> [Try it] Each record that follows goes into your reply unchanged; the pictures do not.
[Opening Material for this task section]
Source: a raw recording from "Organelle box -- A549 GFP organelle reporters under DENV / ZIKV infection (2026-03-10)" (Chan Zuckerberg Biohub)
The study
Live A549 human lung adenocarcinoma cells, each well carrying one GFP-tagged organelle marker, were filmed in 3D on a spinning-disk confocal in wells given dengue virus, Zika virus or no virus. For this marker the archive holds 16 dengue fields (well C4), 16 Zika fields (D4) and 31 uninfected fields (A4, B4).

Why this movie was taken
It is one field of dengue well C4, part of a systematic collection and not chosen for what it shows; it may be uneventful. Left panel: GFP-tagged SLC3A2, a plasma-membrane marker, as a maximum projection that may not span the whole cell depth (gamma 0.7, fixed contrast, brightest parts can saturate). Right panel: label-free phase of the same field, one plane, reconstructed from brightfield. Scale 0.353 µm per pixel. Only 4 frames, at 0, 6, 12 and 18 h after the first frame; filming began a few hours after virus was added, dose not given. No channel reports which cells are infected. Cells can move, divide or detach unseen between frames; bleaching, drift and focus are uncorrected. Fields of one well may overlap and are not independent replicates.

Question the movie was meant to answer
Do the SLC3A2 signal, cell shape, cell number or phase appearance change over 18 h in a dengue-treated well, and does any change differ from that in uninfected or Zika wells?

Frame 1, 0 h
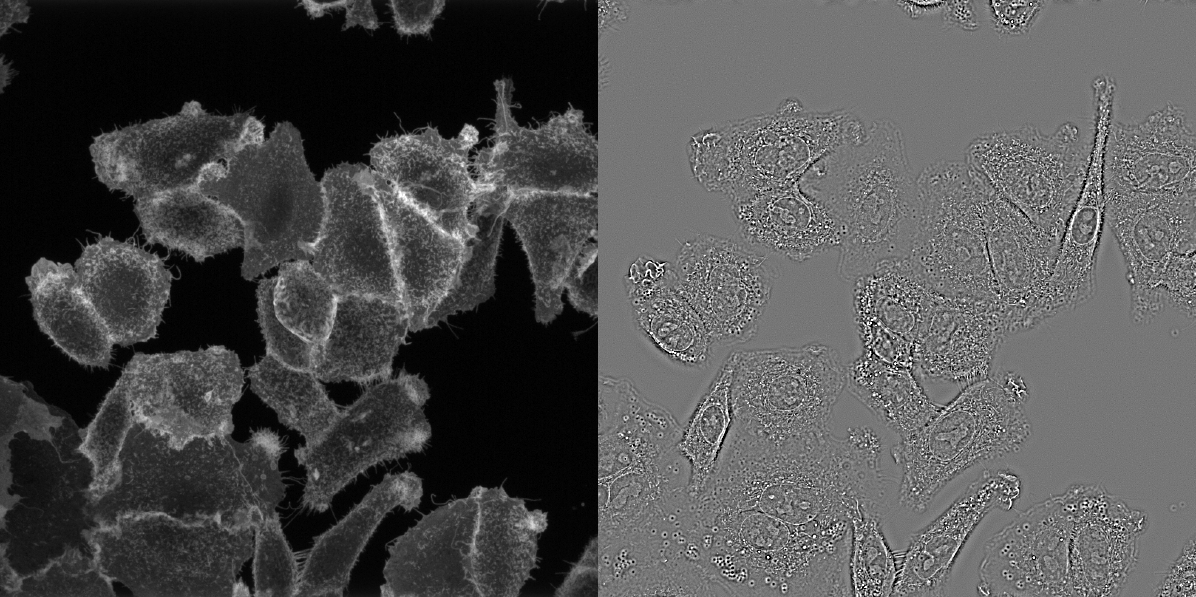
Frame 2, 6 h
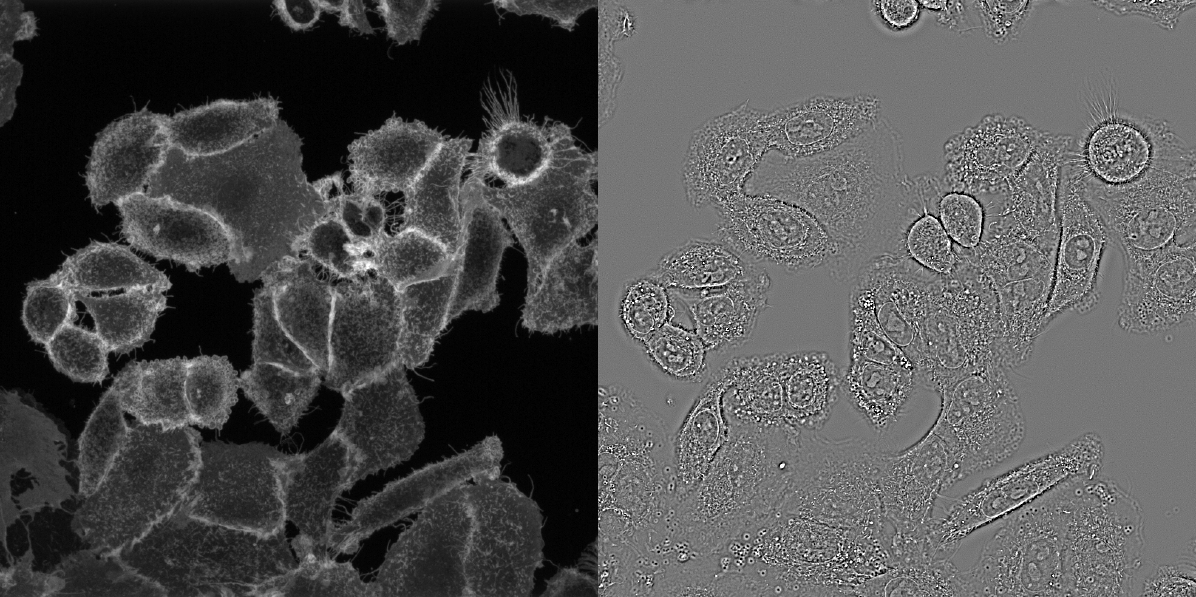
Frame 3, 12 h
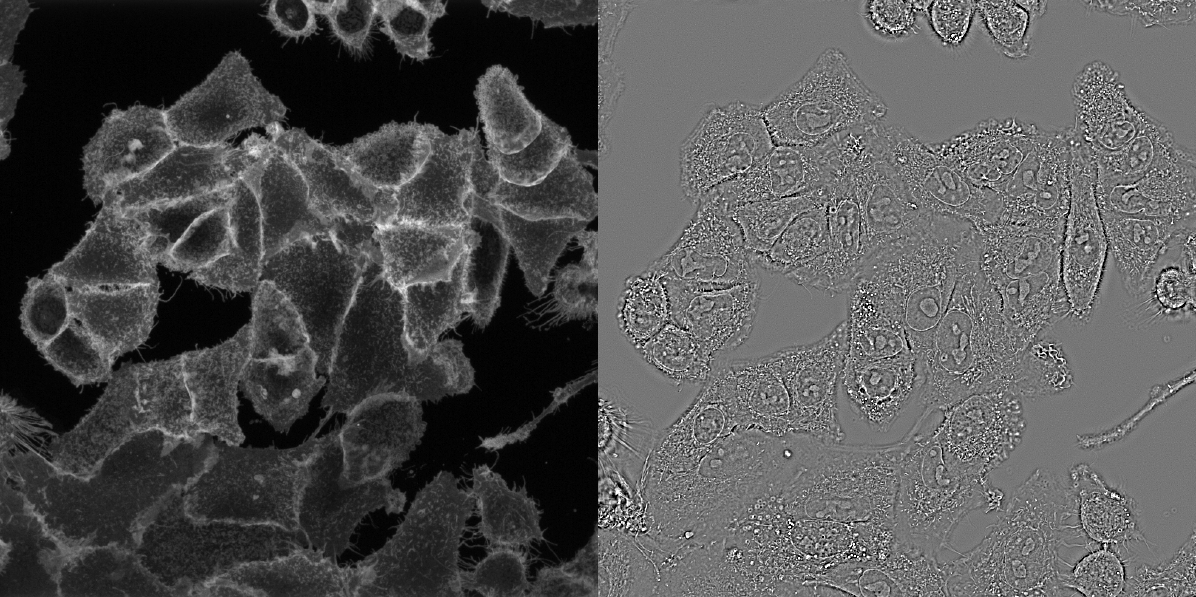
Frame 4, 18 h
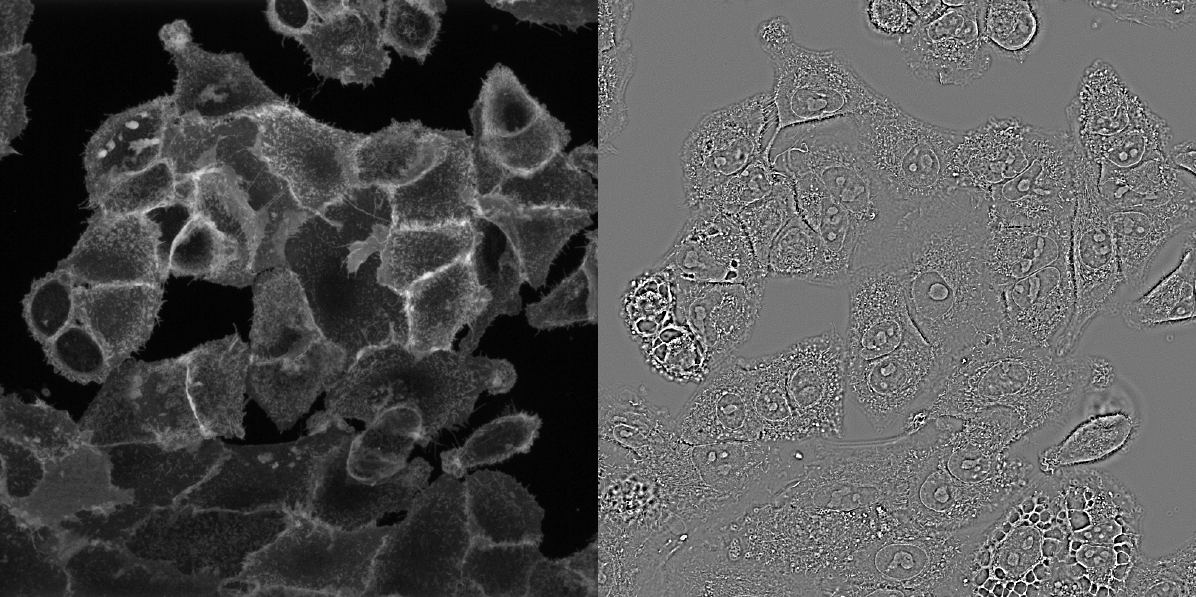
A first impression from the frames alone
Vacuolation seems to affect sister cells together. Seen: a pair joined by a thin bridge at 12 h is replaced at 18 h by two foamy cells sharing a straight contact. The left compact pair, present since the two-cell group became four by 6 h, also turns foamy in both members, while the larger cells of that cluster show little or none. Inference: the trigger, for example virus or damaged endolysosomes, could be inherited through division, or recent division could make cells prone to vacuolation. A foamy neighbour that did not visibly divide between 12 and 18 h argues that lineage is not the whole story, and local spread remains possible. Identities across 6 h gaps are probable, not certain.

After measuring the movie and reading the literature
Probable sister cells turn foamy together, lineage unproven
In one dengue-treated field, 4 of the 5 lung cancer cells that filled with large clear bubbles by 18 h belonged to two probable sister pairs, but the fifth had not visibly divided and other recently divided pairs stayed normal, so shared ancestry cannot be told apart from sitting side by side.

The test that would decide this, sisters against equally close non-sisters on continuous tracks with infection stained, cannot be run on four frames. What can be said is narrower.

Five A549 cells in this dengue-treated field are full of large clear vacuoles at 18 h, and four of them form two probable sister pairs. At the left, two touching cells become four by 6 h; the compact two turn foamy, while of the larger two one has a few vacuoles and the other essentially none. At the lower right, two rounded cells joined by a bridge at 12 h give way to two foamy cells with a straight contact. The flat cell beside them, with no visible division, is just as foamy. Dark rimmed area jumps only in the last interval: 58 to 644 px, 0 to 442 px and 0 to 740 px for the compact pair, bridged pair and undivided neighbour. Phase is one plane, so projection did not make the foam, though vacuoles out of plane could be missed.

Does kinship matter? The counts do not decide. Of six probable pairs, two are both foamy, three neither and one unequal. The left island splits along probable sister pairs, but two foamy cells of four do so by chance one time in three; the trio, all foamy, cannot discriminate. The small P value under random labelling ignores spatial clustering and was chosen after the fact. Equally, the undivided neighbour could be kin, so it does not refute lineage. Recent division alone is not enough, and no large vacuoles were seen at 12 h to be handed down.

None of five other movies repeats the strongly concordant pairs. Three dengue fields of the same well show foamy cells, single or touching cells of unequal grade; in DENV_8 one sits against an unaffected long-term partner, a possible discordant pair whose division was not seen. In the main movie a cell with a vacuole ring at 12 h lost it by 18 h while its neighbour had none. One Zika field has some vacuolated cells, one uninfected field no clear ones. The automatic score rose in DENV_2, DENV_15 and Zika, fell in DENV_8 and DENV_10, and so supports no claim about virus.

The best account is late, patchy vacuolation in which sisters share place and history; a true lineage effect stays possible at about one in four. Infection, mechanism and vacuole identity are untested. No source paper exists. Shared vacuoles and correlated death modes in A549 sisters are already described under a toxin (PMC6039982), which leaves only a possible new setting.

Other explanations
1. Lineage effect: an infected or damaged mother gives both daughters the same fate (about 25%). For: 2 of 2 strongly foamy pairs are concordant in the main movie; the left island splits along the probable sister pairs; the undivided neighbour could itself be the mother's sister. Against: that island split happens by chance 1 time in 3, and the trio, all foamy, cannot discriminate; 1 unequal pair in this field, 1 possible discordant pair in DENV_8, and no second concordant pair in 5 movies. Fully random labelling gives P of 0.0004-0.0009, but that is post hoc, assumes 40-50 cells and 6 pairs, and ignores spatial clustering.
2. Recent division alone (about 5%): 3 other probable pairs or dividing cells from about 6 h stay non-foamy, and 1 of 5 foamy cells did not visibly divide.
3. Ready-made vacuoles handed down: disfavoured, as none are seen in these cells at 12 h; single plane and 6 h gaps leave it open.
4. Artefact or lipid droplets: under 3%; early droplets are smaller and look different.
5. Wrong identities across gaps: about 10%, overlapping with the above.

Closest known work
PMC6039982, opened at passages: continuous single-cell tracking of A549 cells given yessotoxin. Same: A549, sister cells share vacuoles, and sisters tend to die in the same way; the Figure 11 caption describes vacuoles passing from mother to daughters. Differs: toxin and not virus, and vacuoles already in the mother. What is left as new is only a possible case, 2 probable pairs in a dengue-treated well, with foam first seen 6 h or more after division was first evident.
Not opened, openings seen in search only: PMC11581322, BK polyomavirus vacuolates a fraction of renal epithelial cells; PMC9267113, drug-induced vacuolation of A549; PMC8121593, dengue exposure vacuolates monocytic phagocytes. None of these openings mentions sister cells. Checks returned nothing on sister concordance of dengue-linked vacuolation; the search covers openly licensed titles and abstracts only.

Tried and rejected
Automatic spot area as a score between fields: rejected, it falls in DENV_8 and DENV_10 although foamy cells are seen there. Random-label P value: rejected as evidence. 'Larger left cells show none': amended, the upper one has a few. Recent division as sufficient cause: rejected. A central cell has a ring of small vacuoles at 12 h while the cell touching it has none, and the ring is gone at 18 h: this speaks against simple concordance between touching cells and against an always progressive process, but kinship is unknown. No blind scoring and no full census of pairs in the other movies was made. ZIKV_3 and the other three listed uninfected fields were not opened (limit of five).
[Closing Material for this task section]
> [Response to the task]
Source: a raw recording from "Organelle box -- A549 GFP organelle reporters under DENV / ZIKV infection (2026-03-10)" (Chan Zuckerberg Biohub)
The study
Live A549 human lung adenocarcinoma cells, each well carrying one GFP-tagged organelle marker, were filmed in 3D on a spinning-disk confocal in wells given dengue virus, Zika virus or no virus. For this marker the archive holds 16 dengue fields (well C4), 16 Zika fields (D4) and 31 uninfected fields (A4, B4).

Why this movie was taken
It is one field of dengue well C4, part of a systematic collection and not chosen for what it shows; it may be uneventful. Left panel: GFP-tagged SLC3A2, a plasma-membrane marker, as a maximum projection that may not span the whole cell depth (gamma 0.7, fixed contrast, brightest parts can saturate). Right panel: label-free phase of the same field, one plane, reconstructed from brightfield. Scale 0.353 µm per pixel. Only 4 frames, at 0, 6, 12 and 18 h after the first frame; filming began a few hours after virus was added, dose not given. No channel reports which cells are infected. Cells can move, divide or detach unseen between frames; bleaching, drift and focus are uncorrected. Fields of one well may overlap and are not independent replicates.

Question the movie was meant to answer
Do the SLC3A2 signal, cell shape, cell number or phase appearance change over 18 h in a dengue-treated well, and does any change differ from that in uninfected or Zika wells?

Frame 1, 0 h
Frame 2, 6 h
Frame 3, 12 h
Frame 4, 18 h
A first impression from the frames alone
Vacuolation seems to affect sister cells together. Seen: a pair joined by a thin bridge at 12 h is replaced at 18 h by two foamy cells sharing a straight contact. The left compact pair, present since the two-cell group became four by 6 h, also turns foamy in both members, while the larger cells of that cluster show little or none. Inference: the trigger, for example virus or damaged endolysosomes, could be inherited through division, or recent division could make cells prone to vacuolation. A foamy neighbour that did not visibly divide between 12 and 18 h argues that lineage is not the whole story, and local spread remains possible. Identities across 6 h gaps are probable, not certain.

After measuring the movie and reading the literature
Probable sister cells turn foamy together, lineage unproven
In one dengue-treated field, 4 of the 5 lung cancer cells that filled with large clear bubbles by 18 h belonged to two probable sister pairs, but the fifth had not visibly divided and other recently divided pairs stayed normal, so shared ancestry cannot be told apart from sitting side by side.

The test that would decide this, sisters against equally close non-sisters on continuous tracks with infection stained, cannot be run on four frames. What can be said is narrower.

Five A549 cells in this dengue-treated field are full of large clear vacuoles at 18 h, and four of them form two probable sister pairs. At the left, two touching cells become four by 6 h; the compact two turn foamy, while of the larger two one has a few vacuoles and the other essentially none. At the lower right, two rounded cells joined by a bridge at 12 h give way to two foamy cells with a straight contact. The flat cell beside them, with no visible division, is just as foamy. Dark rimmed area jumps only in the last interval: 58 to 644 px, 0 to 442 px and 0 to 740 px for the compact pair, bridged pair and undivided neighbour. Phase is one plane, so projection did not make the foam, though vacuoles out of plane could be missed.

Does kinship matter? The counts do not decide. Of six probable pairs, two are both foamy, three neither and one unequal. The left island splits along probable sister pairs, but two foamy cells of four do so by chance one time in three; the trio, all foamy, cannot discriminate. The small P value under random labelling ignores spatial clustering and was chosen after the fact. Equally, the undivided neighbour could be kin, so it does not refute lineage. Recent division alone is not enough, and no large vacuoles were seen at 12 h to be handed down.

None of five other movies repeats the strongly concordant pairs. Three dengue fields of the same well show foamy cells, single or touching cells of unequal grade; in DENV_8 one sits against an unaffected long-term partner, a possible discordant pair whose division was not seen. In the main movie a cell with a vacuole ring at 12 h lost it by 18 h while its neighbour had none. One Zika field has some vacuolated cells, one uninfected field no clear ones. The automatic score rose in DENV_2, DENV_15 and Zika, fell in DENV_8 and DENV_10, and so supports no claim about virus.

The best account is late, patchy vacuolation in which sisters share place and history; a true lineage effect stays possible at about one in four. Infection, mechanism and vacuole identity are untested. No source paper exists. Shared vacuoles and correlated death modes in A549 sisters are already described under a toxin (PMC6039982), which leaves only a possible new setting.

Other explanations
1. Lineage effect: an infected or damaged mother gives both daughters the same fate (about 25%). For: 2 of 2 strongly foamy pairs are concordant in the main movie; the left island splits along the probable sister pairs; the undivided neighbour could itself be the mother's sister. Against: that island split happens by chance 1 time in 3, and the trio, all foamy, cannot discriminate; 1 unequal pair in this field, 1 possible discordant pair in DENV_8, and no second concordant pair in 5 movies. Fully random labelling gives P of 0.0004-0.0009, but that is post hoc, assumes 40-50 cells and 6 pairs, and ignores spatial clustering.
2. Recent division alone (about 5%): 3 other probable pairs or dividing cells from about 6 h stay non-foamy, and 1 of 5 foamy cells did not visibly divide.
3. Ready-made vacuoles handed down: disfavoured, as none are seen in these cells at 12 h; single plane and 6 h gaps leave it open.
4. Artefact or lipid droplets: under 3%; early droplets are smaller and look different.
5. Wrong identities across gaps: about 10%, overlapping with the above.

Closest known work
PMC6039982, opened at passages: continuous single-cell tracking of A549 cells given yessotoxin. Same: A549, sister cells share vacuoles, and sisters tend to die in the same way; the Figure 11 caption describes vacuoles passing from mother to daughters. Differs: toxin and not virus, and vacuoles already in the mother. What is left as new is only a possible case, 2 probable pairs in a dengue-treated well, with foam first seen 6 h or more after division was first evident.
Not opened, openings seen in search only: PMC11581322, BK polyomavirus vacuolates a fraction of renal epithelial cells; PMC9267113, drug-induced vacuolation of A549; PMC8121593, dengue exposure vacuolates monocytic phagocytes. None of these openings mentions sister cells. Checks returned nothing on sister concordance of dengue-linked vacuolation; the search covers openly licensed titles and abstracts only.

Tried and rejected
Automatic spot area as a score between fields: rejected, it falls in DENV_8 and DENV_10 although foamy cells are seen there. Random-label P value: rejected as evidence. 'Larger left cells show none': amended, the upper one has a few. Recent division as sufficient cause: rejected. A central cell has a ring of small vacuoles at 12 h while the cell touching it has none, and the ring is gone at 18 h: this speaks against simple concordance between touching cells and against an always progressive process, but kinship is unknown. No blind scoring and no full census of pairs in the other movies was made. ZIKV_3 and the other three listed uninfected fields were not opened (limit of five).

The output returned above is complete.